It’s nice when opinion columns are logical; many people think it’s a requirement of the genre.  But not so for the Globe and Mail.  Their most recent editorial about not-for-profit and for-profit child care is insightful, but completely illogical. 

WHAT COURSE-CORRECTIONS ARE NEEDED IN ALBERTA’S NEW EARLY LEARNING AND CHILD CARE ACTION PLAN?

There are many opportunities for “course-corrections” built into the provincial and territorial Canada-Wide Early Learning and Child Care Agreements.  For instance, in the Alberta-Canada Early Learning and Child Care Agreement (ACELCCA), there is an Implementation Committee with federal and provincial representatives that has wide responsibilities to assess progress outlined in Section 6 of the Agreement.  The major opportunity for course correction comes in the form of a new Action Plan to be proposed by the Alberta government and agreed by federal representatives by April 1st, 2023.  The initial Agreement and its accompanying Action Plan (covering the first two years – 2021-22 and 2022-23) laid out a vision, objectives and specific programs and actions that would be taken to transform Alberta’s early learning and child care system.   Now, it’s time for a new Action Plan.  This Action Plan will determine what happens over the next three years to child care services that parents rely on.

So what course-corrections should be included in this Action Plan? What should Alberta stakeholders and parents be insisting upon?  What should be the key must-haves that federal government representatives are looking for in this new Action Plan?

IMHO, there are seven important course corrections that should be the centrepiece of the new Action Plan.

  1. Alberta should transition towards fixed-fee child care instead of having widely varying child care fees for parents to pay.
  2. Alberta needs to develop a new funding system that provides cost controls and financial accountability and encourages quality improvements.
  3. Alberta needs to ensure that lower-income families are not disadvantaged by the funding system but rather are encouraged to benefit from the use of child care
  4. Alberta needs to ensure that ECE wages are high enough to solve the staffing crisis and avoid lowering qualification requirements.
  5. The expansion of not-for-profit and public child care spaces needs to be prioritized in practice rather than simply in words.  This will require additional capital funding and support mechanisms.  Expansion of early learning and child care services needs to be planned, not haphazard.
  6. Planning of expansion should ensure that inclusion and flexibility goals are met.
  7. Alberta needs to report now and regularly on progress or lack of progress in achieving the goals of the Alberta-Canada Agreement.

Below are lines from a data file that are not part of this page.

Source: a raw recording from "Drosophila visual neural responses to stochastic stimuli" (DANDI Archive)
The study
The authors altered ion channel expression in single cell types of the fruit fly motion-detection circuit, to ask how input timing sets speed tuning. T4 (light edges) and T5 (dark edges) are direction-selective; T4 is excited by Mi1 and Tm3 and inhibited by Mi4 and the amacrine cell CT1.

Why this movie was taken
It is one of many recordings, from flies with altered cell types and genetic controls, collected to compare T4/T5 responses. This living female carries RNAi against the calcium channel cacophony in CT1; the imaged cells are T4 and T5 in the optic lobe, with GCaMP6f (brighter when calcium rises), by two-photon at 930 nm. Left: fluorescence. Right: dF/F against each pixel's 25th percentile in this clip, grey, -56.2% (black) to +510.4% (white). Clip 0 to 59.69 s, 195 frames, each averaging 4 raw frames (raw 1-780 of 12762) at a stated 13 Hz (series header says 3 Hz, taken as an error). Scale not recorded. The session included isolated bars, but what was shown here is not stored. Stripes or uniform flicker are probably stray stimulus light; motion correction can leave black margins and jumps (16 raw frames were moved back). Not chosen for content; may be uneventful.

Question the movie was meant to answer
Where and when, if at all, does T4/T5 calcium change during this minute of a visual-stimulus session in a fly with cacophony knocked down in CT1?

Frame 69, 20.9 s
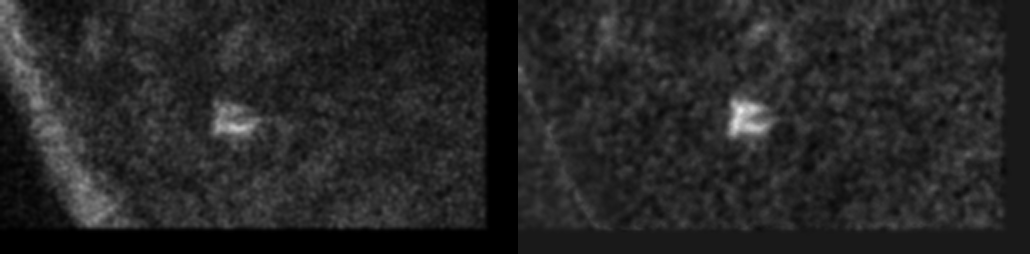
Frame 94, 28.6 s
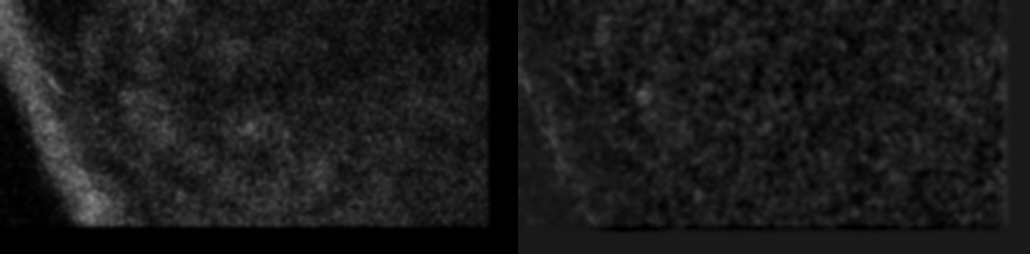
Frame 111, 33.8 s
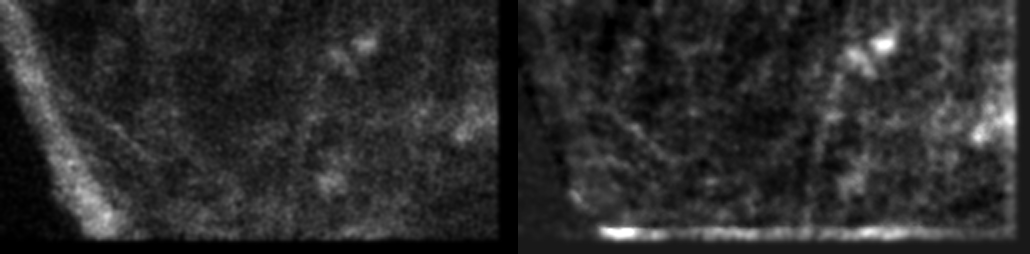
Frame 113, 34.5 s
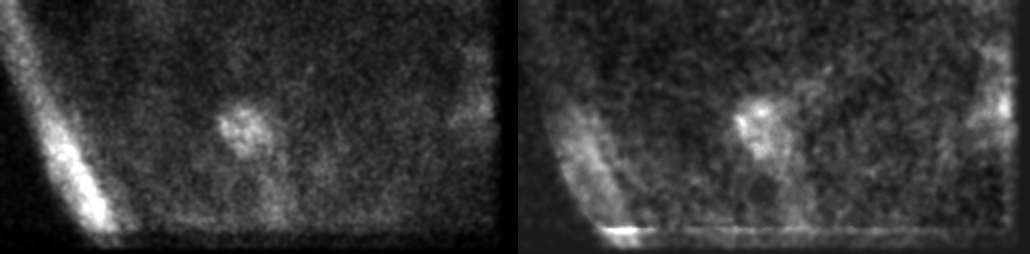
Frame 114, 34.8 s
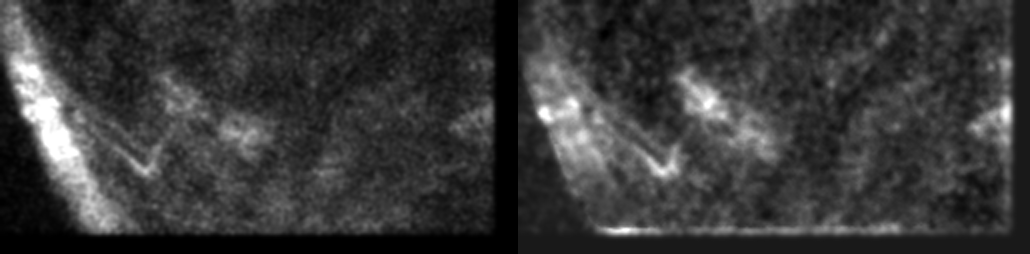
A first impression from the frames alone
Local responses between sweeps line up as slow traverses in the same direction as the fast wave before them. Frames: after the near-to-far wave, activity is faint near the upper band at 16.9-18.5 s, central at 20.3-20.9 s, and far at 22.2 s with one punctum left at 23.7 s. After the far-to-near wave it runs in mirror order: far strand at 36-37 s, its lower limb at 39.1 s, the centre at 40.9 s, and near the band at 42.5-43.7 s. Each takes about 5-8 s, against roughly 2 s for the fast wave. Stray light is steady in both. Inference: a slow feature or bar that barely changes screen light may follow each edge. Alternatively each site has a delayed second response. This would also explain the long far-strand activity without invoking weak CT1 inhibition. The notes treated these events as unrelated.

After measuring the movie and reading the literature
Slow waves between sweeps did not repeat
In one fly, faint spots of activity between fast light sweeps lit up roughly in sweep order, but most spots stayed in place and none of four other flies that could be tested showed the same order, so a slow wave is not supported.

The decisive test, matching these events to the stimulus log and later repeats, cannot be run here; and the test across flies that could be run came out against a slow traverse.

T4 and T5 map the visual field across the optic lobe, so an edge crossing the screen should draw a calcium wave. The clip shows four fast waves, near about 12, 24.5, 34.5 and 46.5 s. The first reader saw fainter events between them as two slow waves in the same directions.

The events are real: the centre patch at 19.1-22.5 s reaches z 37 and the far strand at 35.1-39.7 s z 36. Their order in this fly is also partly supported. When I replaced image position by each block's own fast-wave arrival time, slow peaks followed it in both phases (rho 0.40, 45 blocks; 0.32, 36 blocks), and more clearly in the steady part of the second (0.74, 16 blocks). But the steady part of the first reversed (-0.36, 31 blocks), neighbouring blocks are not independent, and the timing was stretched only 1.3-1.5 times, not 3-4 times. Other order tests disagreed: position-time correlation supported the second phase only, and a straight-line search neither.

Two observations weaken the idea of one travelling feature. Four of five patches or parts measured barely move, while the whole far strand shifts as one part replaces another. And light was changing at the end of the first sequence and start of the second: ramps fit 20.9-26.3 and 31.9-38.1 s.

A slow bar shown to every fly should repeat. None of five other movies shows it in both phases. Of four with enough blocks, none has significant same-order timing in a full bright phase, and two are reversed in the second. Some of these tests have few blocks, so a weak effect could be missed.

I favour separate local events, some linked to the neighbouring sweeps, with a partly accidental order (about 70%). A delayed second response is the best rival (about 12%): first-phase lags are about 8 s at three sites, but second-phase lags vary. Cause is untested: luminance drive, spontaneous activity, and retinal movement, known to excite tangential cells (PMC10103069), all remain open. Activity is not generally higher in bright light: both pairs favour bright in 4 of 6 movies, one pair barely. Long fixed patches occur in one of three controls, so nothing here can be credited to CT1.

The nearest paper I opened, PMC13211874, records T4/T5 with similar edges; passages read describe no such traverse. The source paper was not available. What remains is an unrepeated order in one fly.

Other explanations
Delayed second response at each site (about 12%). For: in A the lags from fast to slow peak are about 8 s at near, centre and far sites, and block slopes of 1.3-1.5 are near the 1 expected. Against: in B lags grow from about 1-3 s (far) to about 7 s (near); not seen in 4 testable flies.

Slow faint feature following each edge (about 6%). Predicts the same order in every fly; 0 of 4 testable show it. Against my reading: other6 has its best straight lines at +14 px/s in both phases (scores 0.80 and 0.74, above the main movie's; p 0.07 and 0.20), but with no reversal between phases. Activity at 16.5-21.5 s correlates with the main movie at -0.41, -0.29, 0.41, -0.10, -0.20; over both phases together it is 0.68 in other2 and 0.45 in other6, partly from shared decay.

Retinal movements over a stationary image (about 8%). PMC10103069 supports the mechanism in tangential cells; no eye tracking here.

Motion, registration or display artefact (about 4%).

Weak CT1 inhibition: cannot be claimed. Long fixed patches occur in 1 of 3 controls in both phases (other6), and brief ones in other4.

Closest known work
PMC13211874 (opened by passages) is nearest: GCaMP6f in T4/T5 with ON/OFF edges at 20 deg/s; control T4/T5 hardly respond to full-field flashes, while Mi1 has a sustained plateau. Differs: manipulates C2/C3; the passages read describe no slow traverse. What is left as new: only an unrepeated order of local events in one fly.
PMC10103069 (opened by passages): spontaneous retinal saccades excite tangential cells in a stationary scene. Differs: no T4/T5 imaging in passages read.
PMC8371135 (opened, one passage): sustained Tm9 responses to full-field OFF flashes. Differs: an input cell.
PMC5047565 (abstract only): lobula plate topography of T4/T5 terminals for diagonal motion. Differs: response during motion.
PMC5582866, PMC6917495 (abstracts only): T4/T5 direction mechanisms.

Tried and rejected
Straight-line search: fails its own positive control in other3 (known sweeps p 0.10-0.39) and partly in others, so its nulls are weak; p 0.04 in other2 phase B and other3 phase A, at about 59 px/s. Position-time test in other phases: other3 A r -0.35 p 0.042, other6 A -0.20 p 0.018 and other5 A -0.95 p<0.002, all opposite to their preceding sweep; other5 B +0.50 p 0.024, also opposite. That test also missed the main ON2 sweep (r -0.08), so it is imperfect.
Site-timing positive control (agreement of two fast sweeps): rho 0.49-0.93 except other3 and other5 first pair (0.02, 0.04).
Bright-over-dark contrast: my earlier measure used the dark phases as baseline. With an unbiased baseline, bright exceeds the following dark phase in both pairs in 4 of 6 movies (one pair a virtual tie, other3), not in other4 A or other5 B. So a general bright-phase effect is not shown.
Could processing make it? Averaging four raw frames blurs by about 0.3 s and cannot create seconds of delay. A single optical plane can make one extended response look like separate patches. Display dF/F was not used for timing. Frame-median subtraction gives negative values during sweeps and black right blocks at 11.7-12.6 and 24-25 s hide far sites, so fast arrival there is uncertain. A one-minute excerpt allows a chance order.

Let me try to briefly justify these priorities.

  1. Alberta should transition towards fixed-fee child care instead of having widely varying child care fees for parents to pay.

Alberta has made a lot of progress in lowering child care fees since January 2022, moving faster than expected.  Great!  But it achieved this in an odd way.  Instead of lowering all fees by 50% (like Ontario) or having the same fee for all child care services (Newfoundland, now $15 a day), Alberta provided a new system of operating grants to lower fees by a constant dollar figure across centres. 

Operating grants per enrolled space are $635 per month for centre-based infant care, $510 per month for centre-based toddler care, and $450 for centre-based care for children of preschool age.  In family day homes, there are operating grants of $350 per month for infant children, $325 a month for toddler children and $300 a month for children of preschool age.  Whatever the parent fee per month was at the end of 2021, it was lowered by these amounts in every centre and family day home that joined the program.

Reducing parent fees with a fixed-amount operating grant (varying by child age category) has preserved differences in fee levels rather than eliminating them.  Albertans living in Calgary, where higher costs led to higher parent fees, have had their child care fees drop by much less than 50%.  In other parts of Alberta, fees have fallen more than 50%.  It should be a priority in the upcoming Action Plan to move closer to a fixed-fee system, so that parents in higher cost and lower cost situations face similar parent fees.   Alberta’s recently published Cost Control Framework and For-Profit Expansion Plan says that in 2023-24 parent fees for licensed child care will average $15 a day.  It is unclear what variation in fees will be permitted within this average.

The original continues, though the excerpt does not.